_Exercise details:_ Please set down each record exactly as it appears, but leave out any pictures.

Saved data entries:
_ _ _ _ _ _ _

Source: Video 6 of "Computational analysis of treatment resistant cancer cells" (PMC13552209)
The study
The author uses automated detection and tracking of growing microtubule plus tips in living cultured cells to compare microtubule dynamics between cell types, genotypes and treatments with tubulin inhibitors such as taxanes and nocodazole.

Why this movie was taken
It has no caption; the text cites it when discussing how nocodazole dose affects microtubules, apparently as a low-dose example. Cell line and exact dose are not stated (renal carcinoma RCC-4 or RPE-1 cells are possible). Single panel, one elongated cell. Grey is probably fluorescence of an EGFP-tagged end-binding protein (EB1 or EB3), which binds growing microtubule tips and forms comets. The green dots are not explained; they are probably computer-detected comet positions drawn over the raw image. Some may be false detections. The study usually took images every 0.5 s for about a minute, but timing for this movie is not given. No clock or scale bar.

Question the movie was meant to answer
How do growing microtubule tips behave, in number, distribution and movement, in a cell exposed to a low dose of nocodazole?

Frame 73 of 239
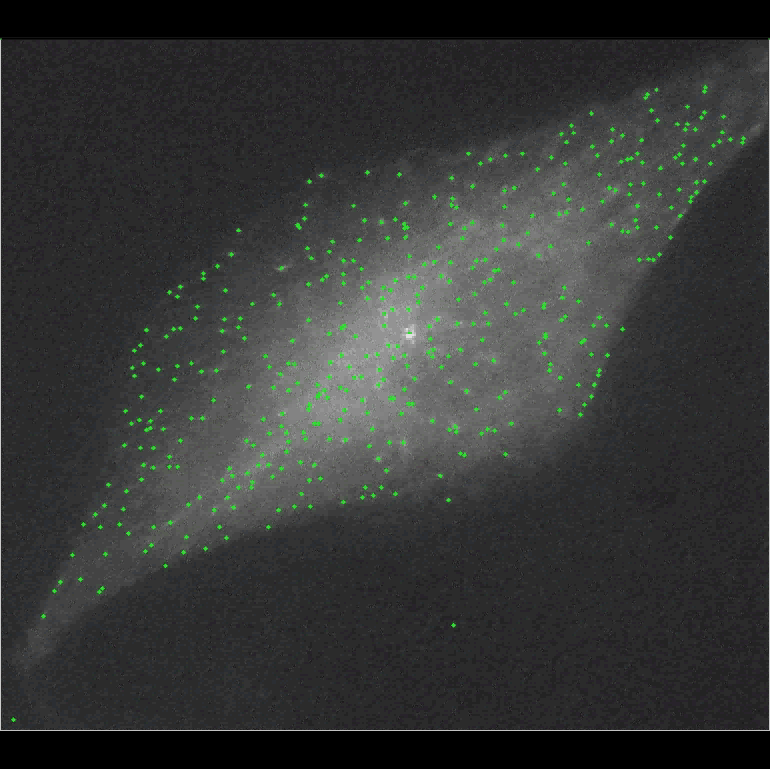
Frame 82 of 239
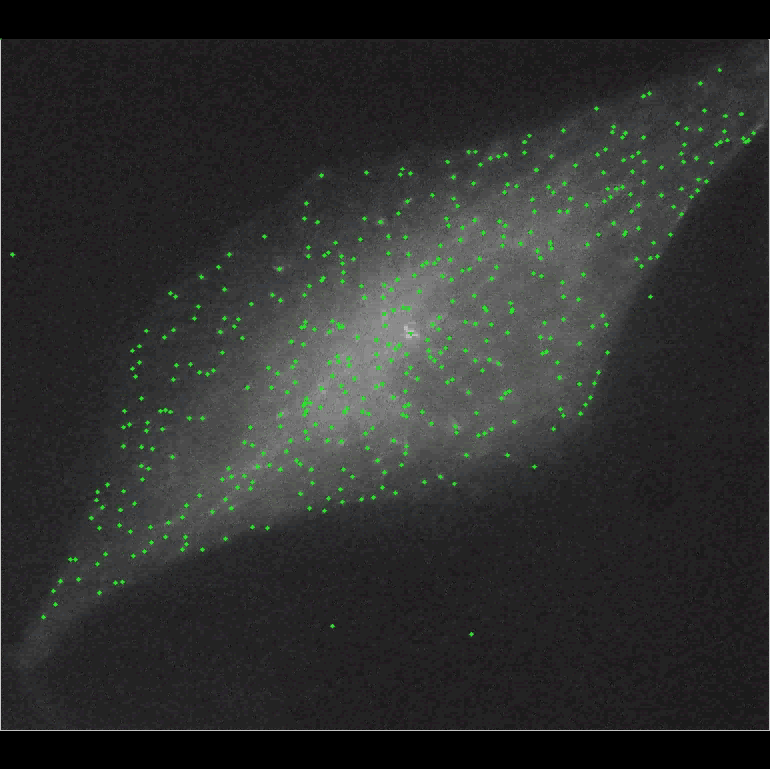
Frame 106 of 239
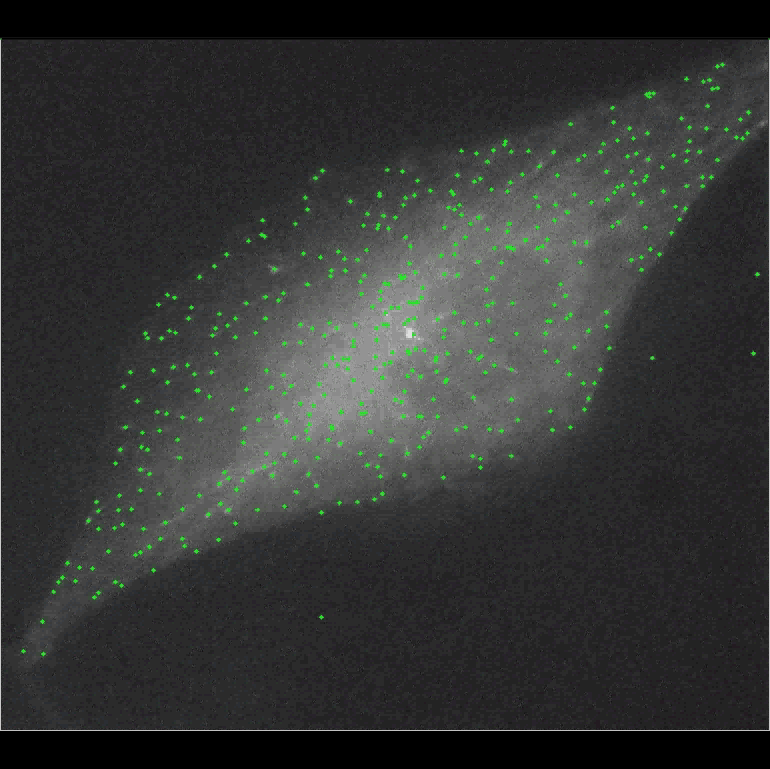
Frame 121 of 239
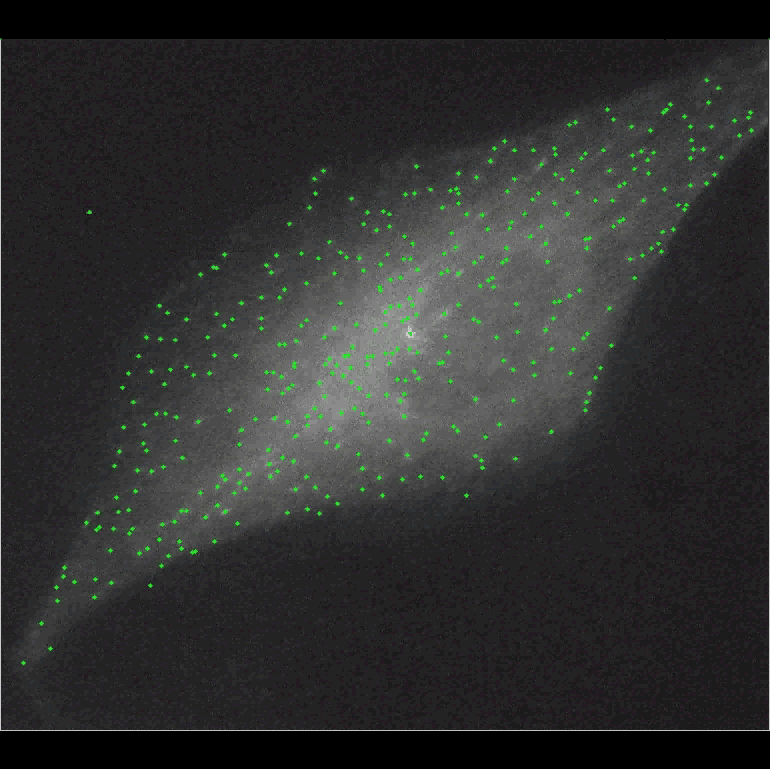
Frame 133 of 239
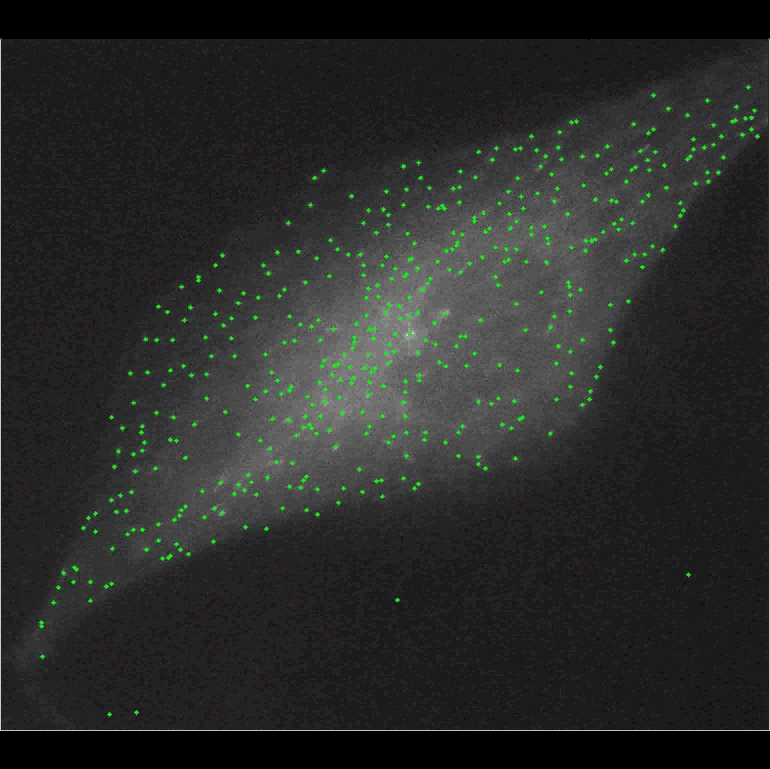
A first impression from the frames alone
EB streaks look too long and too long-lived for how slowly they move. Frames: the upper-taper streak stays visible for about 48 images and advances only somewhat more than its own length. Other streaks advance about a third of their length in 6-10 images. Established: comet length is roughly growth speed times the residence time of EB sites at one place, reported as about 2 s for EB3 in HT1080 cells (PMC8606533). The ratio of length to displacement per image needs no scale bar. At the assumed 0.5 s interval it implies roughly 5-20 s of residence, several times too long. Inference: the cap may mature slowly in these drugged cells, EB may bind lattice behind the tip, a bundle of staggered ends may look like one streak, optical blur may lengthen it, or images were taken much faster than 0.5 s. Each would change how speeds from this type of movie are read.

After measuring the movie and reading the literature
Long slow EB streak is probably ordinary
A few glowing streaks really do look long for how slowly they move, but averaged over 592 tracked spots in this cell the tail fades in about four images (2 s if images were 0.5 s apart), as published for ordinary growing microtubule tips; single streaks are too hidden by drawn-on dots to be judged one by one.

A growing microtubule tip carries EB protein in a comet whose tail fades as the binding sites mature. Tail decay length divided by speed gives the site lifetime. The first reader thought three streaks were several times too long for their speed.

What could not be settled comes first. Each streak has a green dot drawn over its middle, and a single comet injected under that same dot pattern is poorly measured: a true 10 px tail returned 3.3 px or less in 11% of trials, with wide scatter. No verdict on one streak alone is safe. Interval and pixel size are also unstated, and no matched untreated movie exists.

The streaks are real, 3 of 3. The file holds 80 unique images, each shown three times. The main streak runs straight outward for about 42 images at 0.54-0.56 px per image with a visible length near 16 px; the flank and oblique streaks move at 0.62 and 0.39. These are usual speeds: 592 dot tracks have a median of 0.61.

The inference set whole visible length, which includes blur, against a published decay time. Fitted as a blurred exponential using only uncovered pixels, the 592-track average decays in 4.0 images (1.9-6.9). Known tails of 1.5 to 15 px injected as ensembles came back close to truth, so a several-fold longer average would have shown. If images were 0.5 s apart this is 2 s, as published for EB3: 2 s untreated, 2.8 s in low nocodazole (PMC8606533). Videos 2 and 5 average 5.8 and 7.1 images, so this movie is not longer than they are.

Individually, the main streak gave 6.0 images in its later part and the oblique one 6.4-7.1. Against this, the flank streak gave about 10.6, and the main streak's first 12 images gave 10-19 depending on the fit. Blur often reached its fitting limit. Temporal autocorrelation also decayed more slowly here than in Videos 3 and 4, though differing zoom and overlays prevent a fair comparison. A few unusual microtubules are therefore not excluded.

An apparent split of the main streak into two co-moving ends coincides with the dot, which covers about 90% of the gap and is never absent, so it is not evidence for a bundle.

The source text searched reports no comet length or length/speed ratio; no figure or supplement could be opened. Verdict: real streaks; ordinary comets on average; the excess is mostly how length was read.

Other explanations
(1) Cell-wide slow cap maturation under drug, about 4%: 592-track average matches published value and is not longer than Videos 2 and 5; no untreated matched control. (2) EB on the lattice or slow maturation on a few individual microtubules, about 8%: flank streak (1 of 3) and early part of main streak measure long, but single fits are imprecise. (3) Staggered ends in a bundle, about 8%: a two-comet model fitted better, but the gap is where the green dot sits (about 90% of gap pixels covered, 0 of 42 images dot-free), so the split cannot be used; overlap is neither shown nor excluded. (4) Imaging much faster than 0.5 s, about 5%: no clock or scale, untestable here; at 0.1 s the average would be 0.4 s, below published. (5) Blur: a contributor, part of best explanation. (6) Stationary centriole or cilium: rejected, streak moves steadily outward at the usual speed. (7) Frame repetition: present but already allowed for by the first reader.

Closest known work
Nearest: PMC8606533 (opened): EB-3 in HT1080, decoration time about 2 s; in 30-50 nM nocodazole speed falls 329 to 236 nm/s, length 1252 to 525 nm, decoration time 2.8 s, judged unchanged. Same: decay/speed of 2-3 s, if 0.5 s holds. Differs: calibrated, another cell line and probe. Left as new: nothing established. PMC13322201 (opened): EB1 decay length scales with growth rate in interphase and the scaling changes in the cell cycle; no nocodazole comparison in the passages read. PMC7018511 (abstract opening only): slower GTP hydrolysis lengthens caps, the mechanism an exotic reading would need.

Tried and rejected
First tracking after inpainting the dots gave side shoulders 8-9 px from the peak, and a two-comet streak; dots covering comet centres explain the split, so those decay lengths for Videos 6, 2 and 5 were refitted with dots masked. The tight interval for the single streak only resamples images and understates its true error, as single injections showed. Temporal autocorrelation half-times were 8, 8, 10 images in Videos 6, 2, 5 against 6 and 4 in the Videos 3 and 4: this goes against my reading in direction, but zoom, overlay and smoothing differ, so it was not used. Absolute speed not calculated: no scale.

_ _ _ _ _ _ _

_Written solution:_
Source: Video 6 of "Computational analysis of treatment resistant cancer cells" (PMC13552209)
The study
The author uses automated detection and tracking of growing microtubule plus tips in living cultured cells to compare microtubule dynamics between cell types, genotypes and treatments with tubulin inhibitors such as taxanes and nocodazole.

Why this movie was taken
It has no caption; the text cites it when discussing how nocodazole dose affects microtubules, apparently as a low-dose example. Cell line and exact dose are not stated (renal carcinoma RCC-4 or RPE-1 cells are possible). Single panel, one elongated cell. Grey is probably fluorescence of an EGFP-tagged end-binding protein (EB1 or EB3), which binds growing microtubule tips and forms comets. The green dots are not explained; they are probably computer-detected comet positions drawn over the raw image. Some may be false detections. The study usually took images every 0.5 s for about a minute, but timing for this movie is not given. No clock or scale bar.

Question the movie was meant to answer
How do growing microtubule tips behave, in number, distribution and movement, in a cell exposed to a low dose of nocodazole?

Frame 73 of 239
Frame 82 of 239
Frame 106 of 239
Frame 121 of 239
Frame 133 of 239
A first impression from the frames alone
EB streaks look too long and too long-lived for how slowly they move. Frames: the upper-taper streak stays visible for about 48 images and advances only somewhat more than its own length. Other streaks advance about a third of their length in 6-10 images. Established: comet length is roughly growth speed times the residence time of EB sites at one place, reported as about 2 s for EB3 in HT1080 cells (PMC8606533). The ratio of length to displacement per image needs no scale bar. At the assumed 0.5 s interval it implies roughly 5-20 s of residence, several times too long. Inference: the cap may mature slowly in these drugged cells, EB may bind lattice behind the tip, a bundle of staggered ends may look like one streak, optical blur may lengthen it, or images were taken much faster than 0.5 s. Each would change how speeds from this type of movie are read.

After measuring the movie and reading the literature
Long slow EB streak is probably ordinary
A few glowing streaks really do look long for how slowly they move, but averaged over 592 tracked spots in this cell the tail fades in about four images (2 s if images were 0.5 s apart), as published for ordinary growing microtubule tips; single streaks are too hidden by drawn-on dots to be judged one by one.

A growing microtubule tip carries EB protein in a comet whose tail fades as the binding sites mature. Tail decay length divided by speed gives the site lifetime. The first reader thought three streaks were several times too long for their speed.

What could not be settled comes first. Each streak has a green dot drawn over its middle, and a single comet injected under that same dot pattern is poorly measured: a true 10 px tail returned 3.3 px or less in 11% of trials, with wide scatter. No verdict on one streak alone is safe. Interval and pixel size are also unstated, and no matched untreated movie exists.

The streaks are real, 3 of 3. The file holds 80 unique images, each shown three times. The main streak runs straight outward for about 42 images at 0.54-0.56 px per image with a visible length near 16 px; the flank and oblique streaks move at 0.62 and 0.39. These are usual speeds: 592 dot tracks have a median of 0.61.

The inference set whole visible length, which includes blur, against a published decay time. Fitted as a blurred exponential using only uncovered pixels, the 592-track average decays in 4.0 images (1.9-6.9). Known tails of 1.5 to 15 px injected as ensembles came back close to truth, so a several-fold longer average would have shown. If images were 0.5 s apart this is 2 s, as published for EB3: 2 s untreated, 2.8 s in low nocodazole (PMC8606533). Videos 2 and 5 average 5.8 and 7.1 images, so this movie is not longer than they are.

Individually, the main streak gave 6.0 images in its later part and the oblique one 6.4-7.1. Against this, the flank streak gave about 10.6, and the main streak's first 12 images gave 10-19 depending on the fit. Blur often reached its fitting limit. Temporal autocorrelation also decayed more slowly here than in Videos 3 and 4, though differing zoom and overlays prevent a fair comparison. A few unusual microtubules are therefore not excluded.

An apparent split of the main streak into two co-moving ends coincides with the dot, which covers about 90% of the gap and is never absent, so it is not evidence for a bundle.

The source text searched reports no comet length or length/speed ratio; no figure or supplement could be opened. Verdict: real streaks; ordinary comets on average; the excess is mostly how length was read.

Other explanations
(1) Cell-wide slow cap maturation under drug, about 4%: 592-track average matches published value and is not longer than Videos 2 and 5; no untreated matched control. (2) EB on the lattice or slow maturation on a few individual microtubules, about 8%: flank streak (1 of 3) and early part of main streak measure long, but single fits are imprecise. (3) Staggered ends in a bundle, about 8%: a two-comet model fitted better, but the gap is where the green dot sits (about 90% of gap pixels covered, 0 of 42 images dot-free), so the split cannot be used; overlap is neither shown nor excluded. (4) Imaging much faster than 0.5 s, about 5%: no clock or scale, untestable here; at 0.1 s the average would be 0.4 s, below published. (5) Blur: a contributor, part of best explanation. (6) Stationary centriole or cilium: rejected, streak moves steadily outward at the usual speed. (7) Frame repetition: present but already allowed for by the first reader.

Closest known work
Nearest: PMC8606533 (opened): EB-3 in HT1080, decoration time about 2 s; in 30-50 nM nocodazole speed falls 329 to 236 nm/s, length 1252 to 525 nm, decoration time 2.8 s, judged unchanged. Same: decay/speed of 2-3 s, if 0.5 s holds. Differs: calibrated, another cell line and probe. Left as new: nothing established. PMC13322201 (opened): EB1 decay length scales with growth rate in interphase and the scaling changes in the cell cycle; no nocodazole comparison in the passages read. PMC7018511 (abstract opening only): slower GTP hydrolysis lengthens caps, the mechanism an exotic reading would need.

Tried and rejected
First tracking after inpainting the dots gave side shoulders 8-9 px from the peak, and a two-comet streak; dots covering comet centres explain the split, so those decay lengths for Videos 6, 2 and 5 were refitted with dots masked. The tight interval for the single streak only resamples images and understates its true error, as single injections showed. Temporal autocorrelation half-times were 8, 8, 10 images in Videos 6, 2, 5 against 6 and 4 in the Videos 3 and 4: this goes against my reading in direction, but zoom, overlay and smoothing differ, so it was not used. Absolute speed not calculated: no scale.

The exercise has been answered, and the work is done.